You still get to sleep at night, and to eat the nice meals that you and your husband prepare. But most of your thoughts, in between, are taken up with the struggle that somehow feels digital rather than real. The horrors dreamed up by someone who seems to understand your worst fears, that make you feel that you can’t turn away.
The TV is off but your phone, minute to minute, is keeping you informed—and you care too much about the world to put your phone down for more than an hour or so. It’s your conscience in your ear, an exigent angel of God, reminding you of your responsibility as a citizen, a mother, a neighbor, a being who owes her existence to our beautiful, imperiled Planet Earth.
USAID—zap! It’s gone.
Ongoing medical research. Measures to improve and promote green energy and mitigate climate change—Bwa-ha-ha-ha-ha, they laugh in classic cartoon villain style, looking and sounding more and more blatantly sinister and ugly.

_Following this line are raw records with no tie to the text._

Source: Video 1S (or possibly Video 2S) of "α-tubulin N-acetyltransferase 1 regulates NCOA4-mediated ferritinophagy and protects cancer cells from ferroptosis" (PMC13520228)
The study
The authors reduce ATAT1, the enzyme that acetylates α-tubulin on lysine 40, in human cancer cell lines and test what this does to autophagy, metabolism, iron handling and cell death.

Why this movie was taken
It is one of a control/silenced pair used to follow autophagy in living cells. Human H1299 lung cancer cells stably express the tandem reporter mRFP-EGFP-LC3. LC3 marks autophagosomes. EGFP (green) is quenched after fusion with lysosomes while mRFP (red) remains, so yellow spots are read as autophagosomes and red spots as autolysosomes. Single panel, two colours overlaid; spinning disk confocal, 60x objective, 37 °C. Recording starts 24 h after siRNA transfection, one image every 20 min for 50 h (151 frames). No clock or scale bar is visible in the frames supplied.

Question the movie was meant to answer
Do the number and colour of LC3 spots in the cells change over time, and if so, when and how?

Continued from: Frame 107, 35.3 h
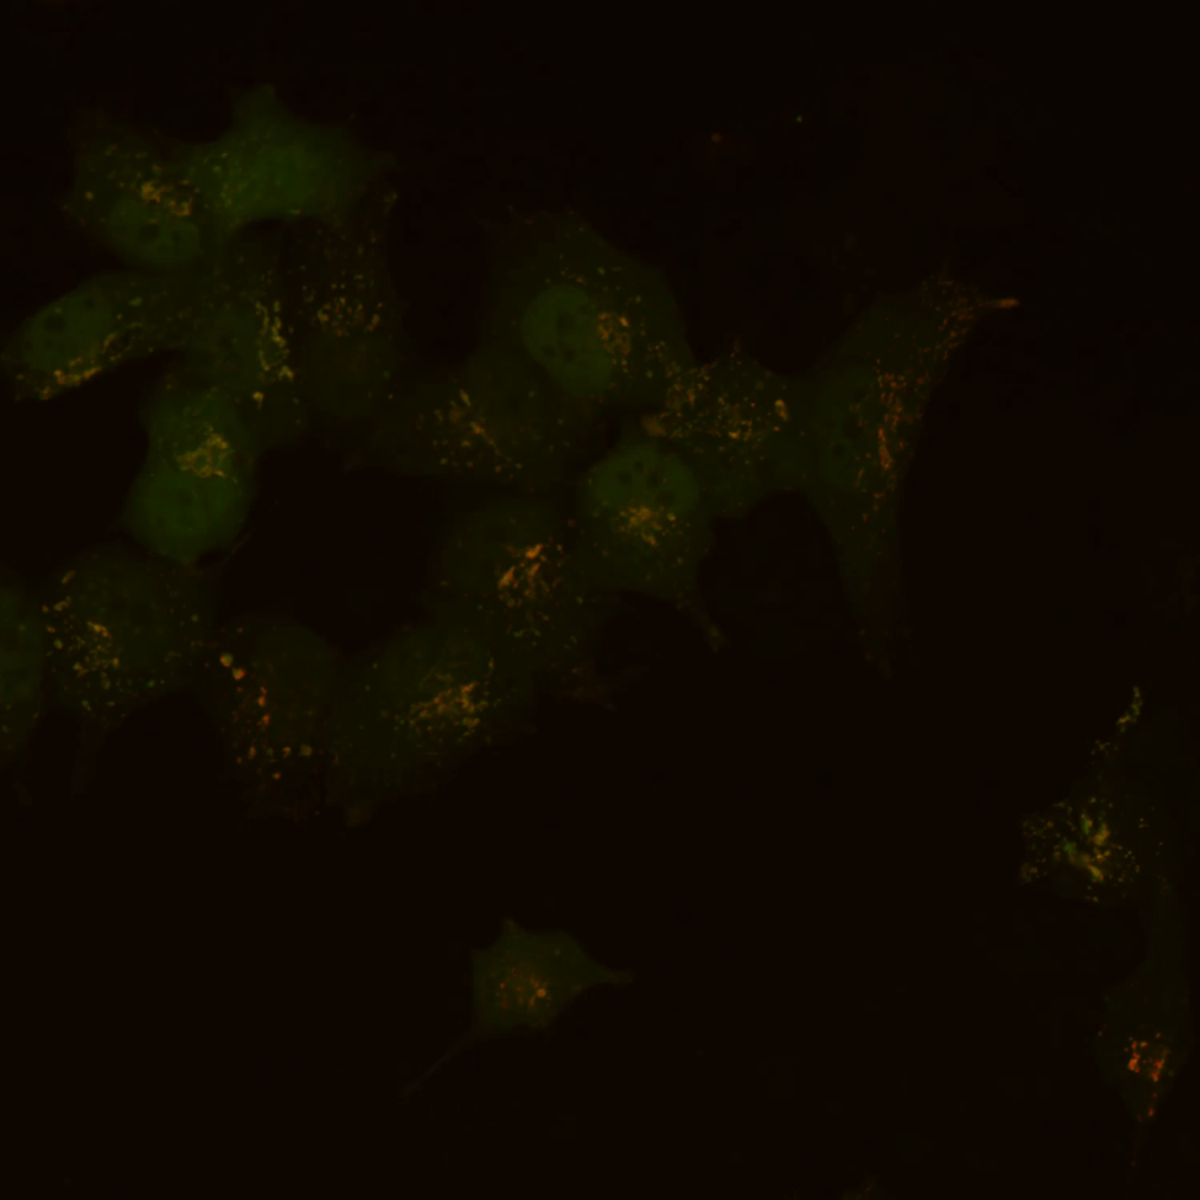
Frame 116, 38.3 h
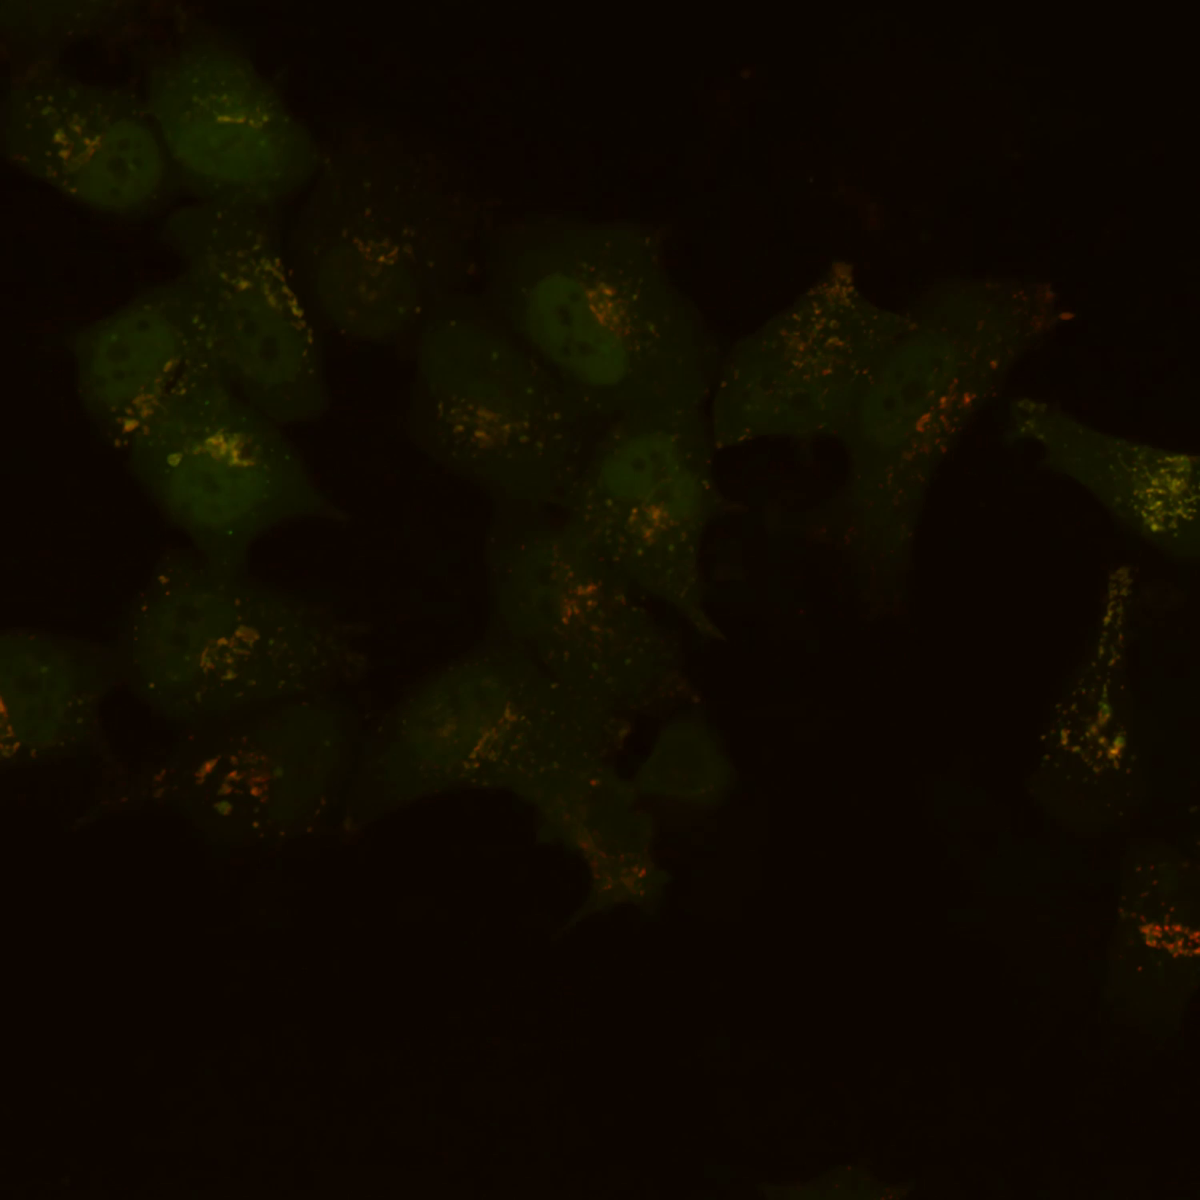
The shift toward acidified LC3 compartments continues slowly, with neighbours still at different stages. Both daughters of the metaphase cell now carry dual-signal perinuclear clusters: the upper one, previously diffuse, has a compact line of spots by 37.3-38.3 h, so its difference from its sister was at least partly delay or focus rather than lasting unequal inheritance. In the lower daughter, a new EGFP-rich body appears beside the cluster at 36.0 h, persists for over two hours, and turns dual-signal and ring-like by 38.0-38.3 h. That fits slow, partial acidification or fusion with neighbouring organelles, though focus could contribute.

Acidified organelles gather again in the lowest cell of the left group, whose scattered, mRFP-rich bodies draw together, probably by dynein transport, and a cell at the right edge packs them into a dense band. Nearby, cells entering from the right stay rich in EGFP.

The isolated cell rounds up by 36.7 h, shows two small ruffled lobes at 37.7 h, then reaches the sheet and spreads by 38.0 h. At 38.3 h a spot-poor body lies beside its mRFP-rich part, so it probably divided and shared its few spots unequally, although both parts were partly out of focus.

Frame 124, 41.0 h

A terrified voice inside you whispers, It’s too late! You kept driving your car and sometimes flying in airplanes and using Zip-Lock bags as if none of the depredation had anything to do with you.

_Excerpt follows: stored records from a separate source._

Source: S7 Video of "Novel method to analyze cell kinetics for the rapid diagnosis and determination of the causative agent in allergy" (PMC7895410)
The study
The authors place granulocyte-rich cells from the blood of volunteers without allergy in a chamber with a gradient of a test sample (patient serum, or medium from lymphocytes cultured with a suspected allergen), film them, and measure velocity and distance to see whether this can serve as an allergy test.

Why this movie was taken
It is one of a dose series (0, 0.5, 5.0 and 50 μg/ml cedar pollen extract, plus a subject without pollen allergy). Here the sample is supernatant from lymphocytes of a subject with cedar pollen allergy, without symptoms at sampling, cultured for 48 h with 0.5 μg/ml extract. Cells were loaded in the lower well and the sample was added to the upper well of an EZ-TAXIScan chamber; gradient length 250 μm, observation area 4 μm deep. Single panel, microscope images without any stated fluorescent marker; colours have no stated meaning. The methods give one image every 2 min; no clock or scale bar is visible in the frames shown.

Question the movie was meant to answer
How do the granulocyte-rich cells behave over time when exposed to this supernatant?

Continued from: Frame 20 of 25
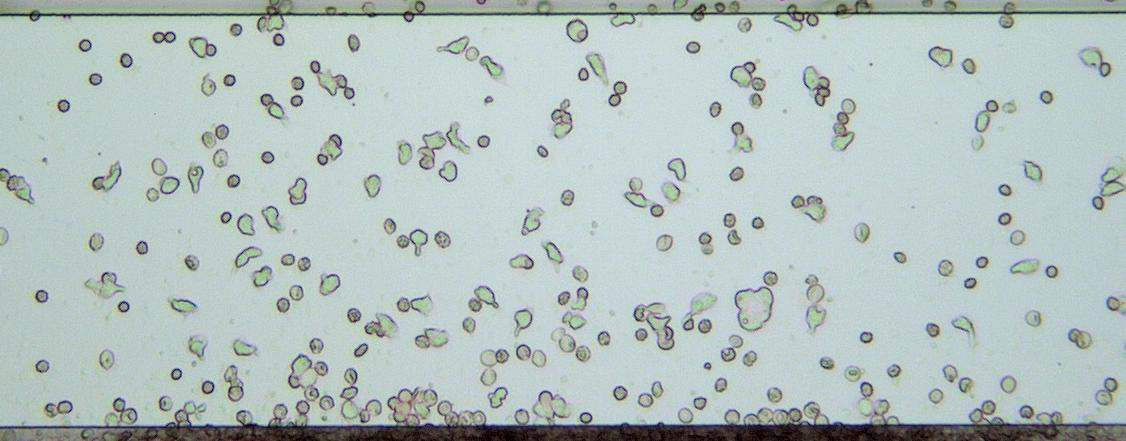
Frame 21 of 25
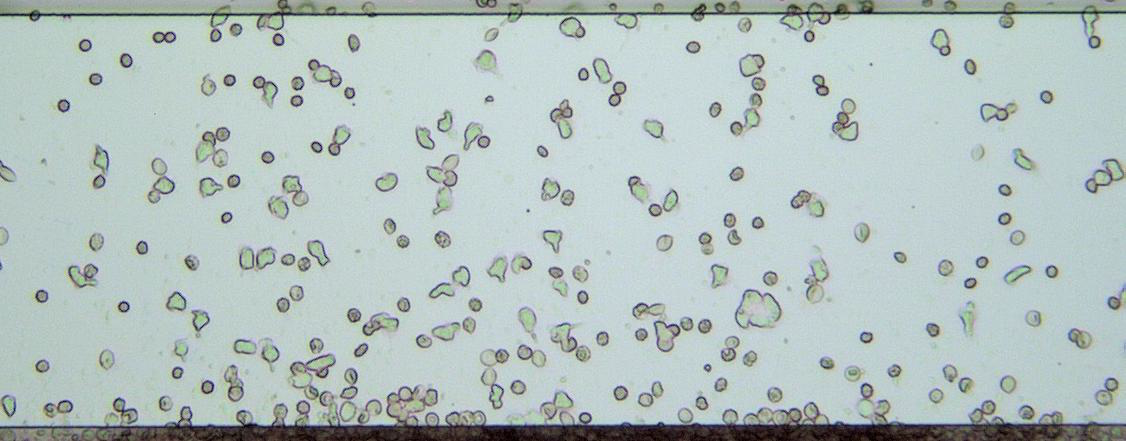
The granulocytes are still migrating toward the sample well, but one long hold has not broken. The granulocyte long pressed against two dark cells gains only about 2 µm and still overlaps them, with one dark cell now drawn out beneath it, so adhesion probably holds it while it pulls. The cell lodged between two rounded cells has apparently freed itself and climbed about 24 µm, still trailing a stalk, while both rounded cells stayed put.

Contacts also move passive cells. Near the sample side at far right, a granulocyte climbs about 20 µm and a dark cell follows by about 16 µm, probably towed. In the upper mid-terrace, a rounded pair shifts about 15 µm, mostly sideways, among crawlers, while isolated cells nearby remain fixed; local pushing fits better than flow.

The broad sheet stays in place and looks more lobed. A crawler beside it climbs roughly 18 µm past it rather than joining, which further weakens swarming.

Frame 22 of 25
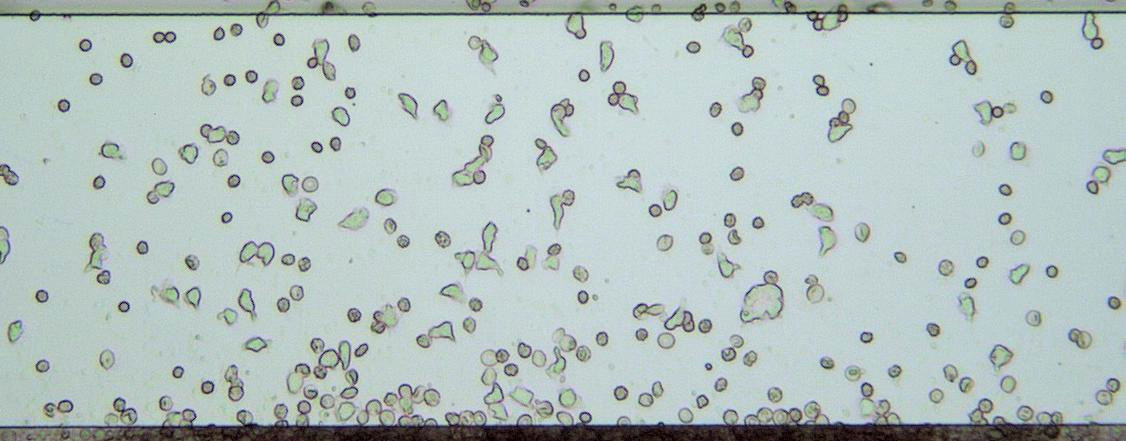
The granulocytes continue to migrate toward the sample well, and some pull hard enough to deform the cells they touch. On the upper left, a granulocyte climbs about 12 µm from between two rounded cells. One stays put, while the other follows by about 6 µm, stretched into a spindle behind the crawler's narrowed rear. Such deformability fits a red cell tethered by adhesion, supporting passive red cells among the rounded population. Just below, another granulocyte frees itself from a dark cell and gains about 11 µm, so adhesion strength probably varies between contacts.

Headings remain uneven. One flattened mid-terrace crawler apparently travels about 30 µm diagonally, drawn into a teardrop, whereas a nearby granulocyte seems to slip about 9 µm back toward the loading well. The rounded pair in the upper mid-terrace shifts roughly 20 µm sideways with granulocytes still attached, while isolated cells hold position.

The broad sheet is smoother again and has barely moved. A smooth margin alone does not make it one cell: it still covers about four times the area of a single crawler, so adherent granulocytes remain likelier. Its neighbours show no convergence.

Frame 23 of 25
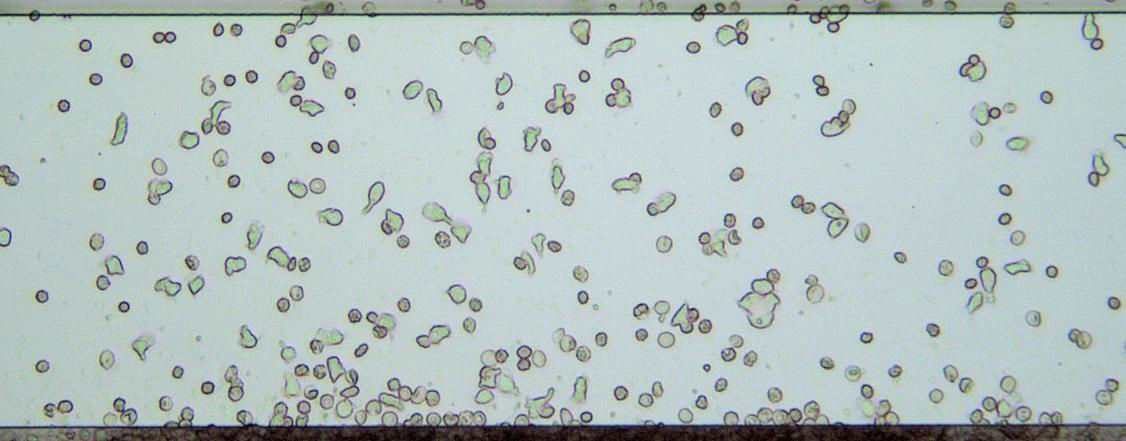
The granulocytes keep migrating toward the sample well, repeatedly freeing their rears from passive cells. In mid-terrace, a tailed granulocyte leaves its rounded neighbour in place and climbs about 19 µm (roughly 9 µm/min), its long stalk now shortened, as expected when myosin contraction pulls in a released rear. Another climbs about 15 µm past a small dark cell that barely shifts. On the upper left, the stretched passive cell has apparently lost its tether and become rounder, supporting the earlier suggestion of a deformable red cell.

Below, the group of three granulocytes has broken up. Two have probably moved diagonally by 24–35 µm, with the leader's thin tail reaching the follower; this could be adhesion or simple overlap. The chain of granulocytes above rearranges around rounded cells that stay put.

The broad sheet now shows a separate oval outline at its upper edge, shifting the balance back toward several adherent or overlapping cells, though a crawler beside one spread cell remains possible.

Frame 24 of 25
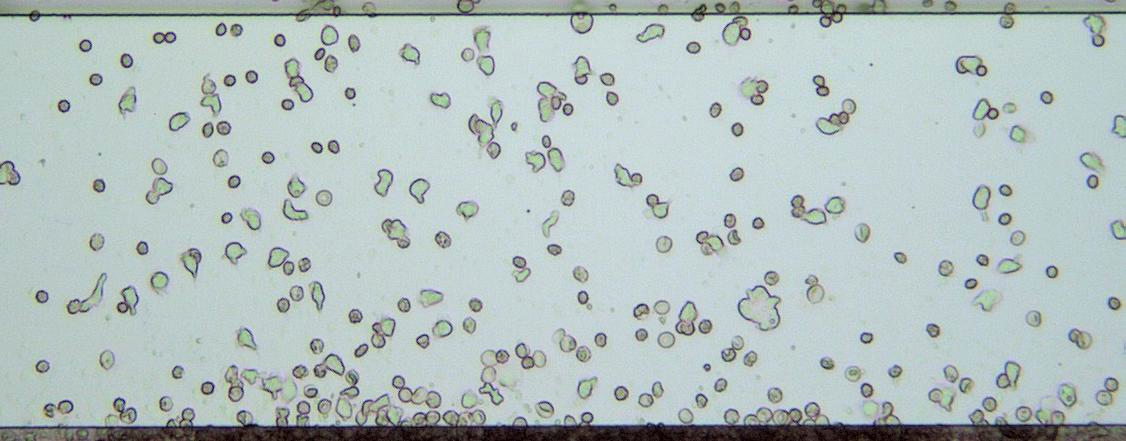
The granulocytes still migrate mainly toward the sample well, but direction and adhesion vary. The two mid-terrace cells joined by a tail have separated, each climbing about 13–14 µm, so their link was overlap or weak adhesion. Higher up, one member of a neighbouring pair gains about 21 µm while the other barely moves.

A granulocyte has also freed itself from two dark cells: one stays, while the other shifts about 7 µm and becomes pointed, probably pulled before its tether broke. On the far left, a long granulocyte now reaches back toward the loading well, touching a rounded cell apparently displaced about 22 µm that way. Nearby isolated cells stay fixed, so a temporary repolarisation with pushing or towing fits better than flow.

The broad sheet is again one lobed outline, about 25 by 27 µm, without the separate oval. At about four times the area of a single crawler it fits tightly adherent granulocytes better than a single spread cell, though neither is proved; there is still no convergence suggesting swarming.

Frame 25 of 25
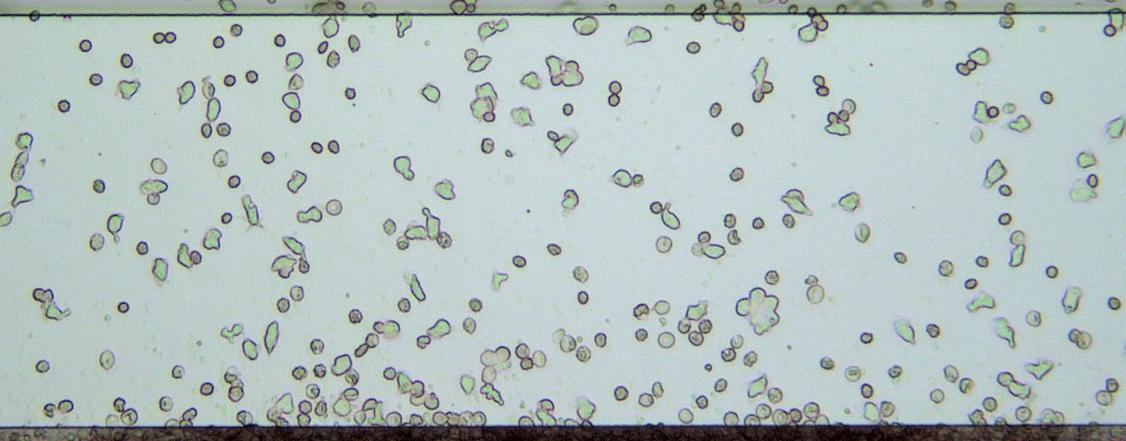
The granulocytes are still climbing about 48 min after the first image, so the response has not ended, but it is losing pace. Among crawlers followed from image to image, the typical gain toward the sample well was about 3 µm/min between 18 and 36 min and is 1–2 µm/min over the last 6 min, and the share advancing has dropped from about 70% to about 55%. A flattening gradient, desensitised receptors or crowding could each explain this. On the right, one cell leaving the crowd near the loading edge has apparently gained 25 µm (12 µm/min), so recruitment continues.

Contacts again have mixed outcomes. In the upper mid-terrace, two granulocytes and a dark cell shift together about 14 µm, while an isolated dark cell beside them stays fixed, so adhesion probably carries the passive cell. Lower down, a granulocyte slips sideways from between two rounded cells that stay put. On the far left, the backward-reaching granulocyte now lies farther sideways, its rounded partner apparently displaced with it, so its return toward the loading well was not sustained.

The broad sheet is now a petal-like rosette, which favours several adherent cells without excluding one lobed cell.

Overall, crawling amid untouched passive cells that stay put supports sustained, directed migration. Whether allergen-induced lymphocyte factors drive it requires the dose series and non-allergic comparison.

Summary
Blood granulocytes, probably mainly neutrophils, sense chemoattractants through G-protein-coupled receptors. In other work, actin then pushes the front forward while myosin retracts the rear. At 0 min most cells are rounded. By 2 min several polarised cells have left the loading edge, and by 12 min one leader has probably crossed the whole terrace and a second is at the sample-side edge. Recruitment widens by 18 min into a wave along almost the whole loading edge. Between 22 and 30 min crawlers occupy the full terrace, and from about 28 min more cross the far edge. Migration continues at 48 min, but more slowly. Leaders advance at up to 28 µm/min and conspicuous crawlers at about 10–20, assuming 2-min images and a 250 µm terrace. The typical followed cell, including stalled ones, nets only about 3 µm/min toward the sample at 18–36 min and 1–2 µm/min at the end. Cells pause, turn sideways or occasionally reverse. Rounded cells, probably mostly red cells, hold position where no crawler touches them, so bulk flow does not explain the advance.

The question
Exposed to this supernatant, the first granulocytes polarise within about 2 min, and cells migrate mainly toward the sample well for at least 48 min, with a slackening pace. Frames 1, 2, 4 and 7 show the onset, 10–16 the broad wave, and 21–25 its slower persistence. The movie answers how the cells behave clearly in qualitative terms, but only partly in quantity, because contacts make some tracks uncertain. It does not show that the response is specific to cedar allergen. In the companion movie without extract, granulocytes also crawl toward the sample; the leaders are later, and about 25 detected crawlers lie past halfway at 48 min against about 45 here. About 140–150 lie there with 5.0 and 50 μg/ml, whereas cells facing the non-allergic subject's supernatant (50 μg/ml) mostly stay near the loading edge. Serum, medium or constitutive lymphocyte factors may therefore supply part of the attraction seen here. Each dose is a single run with its own cell load, and the gradient is not visualised.

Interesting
1. Granulocytes displace passive cells by contact. In the half nearer the sample well, about three-quarters of the rounded cells that crawlers touched had left their places by 48 min, against 2 of 11 untouched ones. One was towed about 50 µm in 10 min (frames 11–16), and another stretched into a spindle before its tether broke (frames 22, 23). Their rears may adhere to probable red cells strongly enough to slow migration. Confidence is good for displacement by contact, moderate for adhesion, since pushing could look similar. Faster imaging, glycophorin A and CD66b labels, red-cell depletion and integrin blockade would test this.

2. A broad body in the lower mid-terrace stays put while crawlers pass, ending as a rosette (frames 17–25). It forms where a chain of separate cells lay and covers about four times the area of one crawler, so it is probably an adherent granulocyte group, though one spread cell, perhaps a monocyte, is not excluded. No sustained convergence supports swarming. Nuclear, CD14 and CD66b labels, then an LTB4-receptor blocker if it is a group, would help.

3. Migration slows late, and earlier some leaders stall or turn near the sample well while neighbours climb, one later resuming (frames 12–14). A flattening gradient, receptor desensitisation or crowding could explain this. Confidence is moderate for the slowing, low for its cause. Tracking many cells at several concentrations, with a tracer for the gradient, would test it.

You download an app that facilitates making calls to the lawmakers the people of this country elected. You get happiness points when one of them stands up for democracy. Fighting words from Jamie Raskin or A.O.C. A rousing speech from Bernie.
But the bad guys are ascendant and they’re bolder, more cartoonishly evil by the hour. Not bothering to keep their fascistic proclivities under wraps. Nazi salutes that make your blood run cold. Unabashed claims of White Supremacy so deeply distressing that you wish you could change the color of your skin to a nice coppery brown and convince whoever’s looking on social media that you are, in truth and not just in feelings, a Sister.
They have no shame whatsoever about the vulnerable people they intimidate and crush as they bash their way toward their goal, which is no less than what has always been wanted by every major bad guy in history: an outsized share of wealth and power, and everyone else and their dreams be damned.
The bad guys must be defeated, just as Hitler had to be defeated during World War II. The stakes are just as high.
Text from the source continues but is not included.